In Swift 3, this looks like:

func processPixels(in image: UIImage) -> UIImage? {
    guard let inputCGImage = image.cgImage else {
        print("unable to get cgImage")
        return nil
    }
    let colorSpace       = CGColorSpaceCreateDeviceRGB()
    let width            = inputCGImage.width
    let height           = inputCGImage.height
    let bytesPerPixel    = 4
    let bitsPerComponent = 8
    let bytesPerRow      = bytesPerPixel * width
    let bitmapInfo       = RGBA32.bitmapInfo

    guard let context = CGContext(data: nil, width: width, height: height, bitsPerComponent: bitsPerComponent, bytesPerRow: bytesPerRow, space: colorSpace, bitmapInfo: bitmapInfo) else {
        print("unable to create context")
        return nil
    }
    context.draw(inputCGImage, in: CGRect(x: 0, y: 0, width: width, height: height))

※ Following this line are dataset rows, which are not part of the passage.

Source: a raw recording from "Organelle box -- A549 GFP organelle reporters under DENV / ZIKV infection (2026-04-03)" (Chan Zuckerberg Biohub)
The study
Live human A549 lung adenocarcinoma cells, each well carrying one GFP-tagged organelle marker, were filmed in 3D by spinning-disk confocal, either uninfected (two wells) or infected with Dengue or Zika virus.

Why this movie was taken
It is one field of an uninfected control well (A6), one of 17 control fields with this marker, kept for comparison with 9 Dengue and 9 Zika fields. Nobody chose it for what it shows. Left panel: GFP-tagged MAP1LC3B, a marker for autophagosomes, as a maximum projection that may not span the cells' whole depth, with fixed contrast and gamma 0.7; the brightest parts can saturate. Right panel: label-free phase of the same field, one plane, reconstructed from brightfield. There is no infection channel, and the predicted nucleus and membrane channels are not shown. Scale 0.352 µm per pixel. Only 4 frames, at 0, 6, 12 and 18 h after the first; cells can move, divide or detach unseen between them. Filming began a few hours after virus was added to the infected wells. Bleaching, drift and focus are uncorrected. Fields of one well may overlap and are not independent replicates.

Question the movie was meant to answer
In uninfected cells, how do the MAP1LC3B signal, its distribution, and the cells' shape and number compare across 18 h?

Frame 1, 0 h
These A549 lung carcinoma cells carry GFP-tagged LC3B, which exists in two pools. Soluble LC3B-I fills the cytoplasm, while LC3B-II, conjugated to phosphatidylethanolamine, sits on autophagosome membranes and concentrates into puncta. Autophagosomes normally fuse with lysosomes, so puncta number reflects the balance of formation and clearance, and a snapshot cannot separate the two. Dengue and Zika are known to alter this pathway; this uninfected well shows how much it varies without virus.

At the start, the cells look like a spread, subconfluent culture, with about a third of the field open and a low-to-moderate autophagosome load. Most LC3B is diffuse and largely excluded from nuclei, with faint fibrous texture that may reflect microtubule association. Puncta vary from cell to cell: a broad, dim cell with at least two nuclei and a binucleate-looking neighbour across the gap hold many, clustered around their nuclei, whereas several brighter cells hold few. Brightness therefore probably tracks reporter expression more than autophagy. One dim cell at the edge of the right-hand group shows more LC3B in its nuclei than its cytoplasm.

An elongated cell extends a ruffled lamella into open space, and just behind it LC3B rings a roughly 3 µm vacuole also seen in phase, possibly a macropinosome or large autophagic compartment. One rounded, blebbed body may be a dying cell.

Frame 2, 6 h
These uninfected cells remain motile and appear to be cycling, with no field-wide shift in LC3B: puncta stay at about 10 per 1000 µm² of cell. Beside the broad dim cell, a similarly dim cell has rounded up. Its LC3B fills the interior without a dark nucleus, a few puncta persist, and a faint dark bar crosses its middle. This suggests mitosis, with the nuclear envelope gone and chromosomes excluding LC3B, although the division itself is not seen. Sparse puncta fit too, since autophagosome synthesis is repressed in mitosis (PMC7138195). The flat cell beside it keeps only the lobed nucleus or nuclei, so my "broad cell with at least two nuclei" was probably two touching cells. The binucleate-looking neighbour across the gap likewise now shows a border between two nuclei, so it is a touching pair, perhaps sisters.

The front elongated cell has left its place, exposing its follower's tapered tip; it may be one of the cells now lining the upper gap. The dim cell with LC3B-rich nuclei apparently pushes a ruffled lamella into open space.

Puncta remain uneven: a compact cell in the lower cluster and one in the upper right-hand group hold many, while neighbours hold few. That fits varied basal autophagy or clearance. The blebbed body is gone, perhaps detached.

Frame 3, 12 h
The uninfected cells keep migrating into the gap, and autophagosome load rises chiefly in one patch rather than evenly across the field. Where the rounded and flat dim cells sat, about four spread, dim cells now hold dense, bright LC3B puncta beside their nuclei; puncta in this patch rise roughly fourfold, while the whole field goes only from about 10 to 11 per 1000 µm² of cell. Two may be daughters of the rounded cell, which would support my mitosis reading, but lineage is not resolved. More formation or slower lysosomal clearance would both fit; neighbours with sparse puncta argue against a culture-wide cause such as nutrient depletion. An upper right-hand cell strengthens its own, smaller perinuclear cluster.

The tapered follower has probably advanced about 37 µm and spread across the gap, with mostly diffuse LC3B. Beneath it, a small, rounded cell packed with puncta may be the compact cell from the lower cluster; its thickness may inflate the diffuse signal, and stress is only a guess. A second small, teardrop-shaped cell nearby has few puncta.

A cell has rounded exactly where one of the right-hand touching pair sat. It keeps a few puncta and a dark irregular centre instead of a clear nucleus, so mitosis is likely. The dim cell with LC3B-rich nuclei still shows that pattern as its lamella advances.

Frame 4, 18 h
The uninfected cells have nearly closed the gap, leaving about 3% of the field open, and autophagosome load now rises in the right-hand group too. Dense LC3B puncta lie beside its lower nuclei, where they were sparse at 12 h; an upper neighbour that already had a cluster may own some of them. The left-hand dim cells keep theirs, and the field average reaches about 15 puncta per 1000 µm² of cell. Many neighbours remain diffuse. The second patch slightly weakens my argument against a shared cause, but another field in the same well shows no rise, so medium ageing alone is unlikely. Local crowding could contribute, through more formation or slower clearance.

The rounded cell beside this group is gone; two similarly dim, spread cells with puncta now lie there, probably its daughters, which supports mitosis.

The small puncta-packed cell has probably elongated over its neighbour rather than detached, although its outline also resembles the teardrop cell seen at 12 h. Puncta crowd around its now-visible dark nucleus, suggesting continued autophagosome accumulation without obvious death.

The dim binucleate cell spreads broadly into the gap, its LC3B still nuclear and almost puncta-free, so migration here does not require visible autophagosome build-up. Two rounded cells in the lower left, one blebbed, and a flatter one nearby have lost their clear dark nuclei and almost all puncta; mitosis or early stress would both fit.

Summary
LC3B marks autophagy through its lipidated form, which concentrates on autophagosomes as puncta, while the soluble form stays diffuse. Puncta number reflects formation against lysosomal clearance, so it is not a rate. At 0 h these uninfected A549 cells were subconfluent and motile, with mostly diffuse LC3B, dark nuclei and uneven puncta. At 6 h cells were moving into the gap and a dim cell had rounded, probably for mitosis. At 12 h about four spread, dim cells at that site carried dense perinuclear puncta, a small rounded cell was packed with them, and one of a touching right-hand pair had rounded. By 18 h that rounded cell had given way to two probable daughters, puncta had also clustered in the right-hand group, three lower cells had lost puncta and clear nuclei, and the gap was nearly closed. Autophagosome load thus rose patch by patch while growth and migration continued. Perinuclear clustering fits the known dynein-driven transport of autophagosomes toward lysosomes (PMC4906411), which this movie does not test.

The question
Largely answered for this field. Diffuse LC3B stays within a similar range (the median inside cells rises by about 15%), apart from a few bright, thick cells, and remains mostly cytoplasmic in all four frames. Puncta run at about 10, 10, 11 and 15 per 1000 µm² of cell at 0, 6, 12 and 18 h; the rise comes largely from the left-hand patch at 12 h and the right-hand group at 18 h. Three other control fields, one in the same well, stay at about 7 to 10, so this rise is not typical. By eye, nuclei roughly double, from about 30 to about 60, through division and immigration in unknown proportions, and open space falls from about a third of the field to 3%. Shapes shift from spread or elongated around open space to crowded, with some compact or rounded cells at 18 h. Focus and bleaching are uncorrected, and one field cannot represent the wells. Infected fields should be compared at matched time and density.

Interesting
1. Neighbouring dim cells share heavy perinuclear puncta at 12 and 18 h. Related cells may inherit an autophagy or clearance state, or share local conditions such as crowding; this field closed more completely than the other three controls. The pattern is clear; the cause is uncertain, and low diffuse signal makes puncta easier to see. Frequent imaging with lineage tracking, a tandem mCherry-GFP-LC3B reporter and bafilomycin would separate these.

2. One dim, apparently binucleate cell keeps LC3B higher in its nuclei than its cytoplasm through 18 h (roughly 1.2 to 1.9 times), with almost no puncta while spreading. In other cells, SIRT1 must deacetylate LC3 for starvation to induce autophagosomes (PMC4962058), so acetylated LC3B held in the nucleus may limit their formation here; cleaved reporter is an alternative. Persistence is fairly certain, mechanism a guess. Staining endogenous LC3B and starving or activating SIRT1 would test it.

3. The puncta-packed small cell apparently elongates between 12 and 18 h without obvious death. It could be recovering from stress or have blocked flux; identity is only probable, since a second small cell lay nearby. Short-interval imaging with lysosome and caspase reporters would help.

    guard let buffer = context.data else {
        print("unable to get context data")
        return nil
    }

    let pixelBuffer = buffer.bindMemory(to: RGBA32.self, capacity: width * height)

    for row in 0 ..< Int(height) {
        for column in 0 ..< Int(width) {
            let offset = row * width + column
            if pixelBuffer[offset] == .black {
                pixelBuffer[offset] = .red
            }
        }
    }

    let outputCGImage = context.makeImage()!
    let outputImage = UIImage(cgImage: outputCGImage, scale: image.scale, orientation: image.imageOrientation)

    return outputImage
}

struct RGBA32: Equatable {
    private var color: UInt32

    var redComponent: UInt8 {
        return UInt8((color >> 24) & 255)
    }

    var greenComponent: UInt8 {
        return UInt8((color >> 16) & 255)
    }

    var blueComponent: UInt8 {
        return UInt8((color >> 8) & 255)
    }

    var alphaComponent: UInt8 {
        return UInt8((color >> 0) & 255)
    }        

    init(red: UInt8, green: UInt8, blue: UInt8, alpha: UInt8) {
        let red   = UInt32(red)
        let green = UInt32(green)
        let blue  = UInt32(blue)
        let alpha = UInt32(alpha)
        color = (red << 24) | (green << 16) | (blue << 8) | (alpha << 0)
    }

    static let red     = RGBA32(red: 255, green: 0,   blue: 0,   alpha: 255)
    static let green   = RGBA32(red: 0,   green: 255, blue: 0,   alpha: 255)
    static let blue    = RGBA32(red: 0,   green: 0,   blue: 255, alpha: 255)
    static let white   = RGBA32(red: 255, green: 255, blue: 255, alpha: 255)
    static let black   = RGBA32(red: 0,   green: 0,   blue: 0,   alpha: 255)
    static let magenta = RGBA32(red: 255, green: 0,   blue: 255, alpha: 255)
    static let yellow  = RGBA32(red: 255, green: 255, blue: 0,   alpha: 255)
    static let cyan    = RGBA32(red: 0,   green: 255, blue: 255, alpha: 255)

    static let bitmapInfo = CGImageAlphaInfo.premultipliedLast.rawValue | CGBitmapInfo.byteOrder32Little.rawValue

    static func ==(lhs: RGBA32, rhs: RGBA32) -> Bool {
        return lhs.color == rhs.color
    }
}

For Swift 2 rendition, see previous revision of this answer.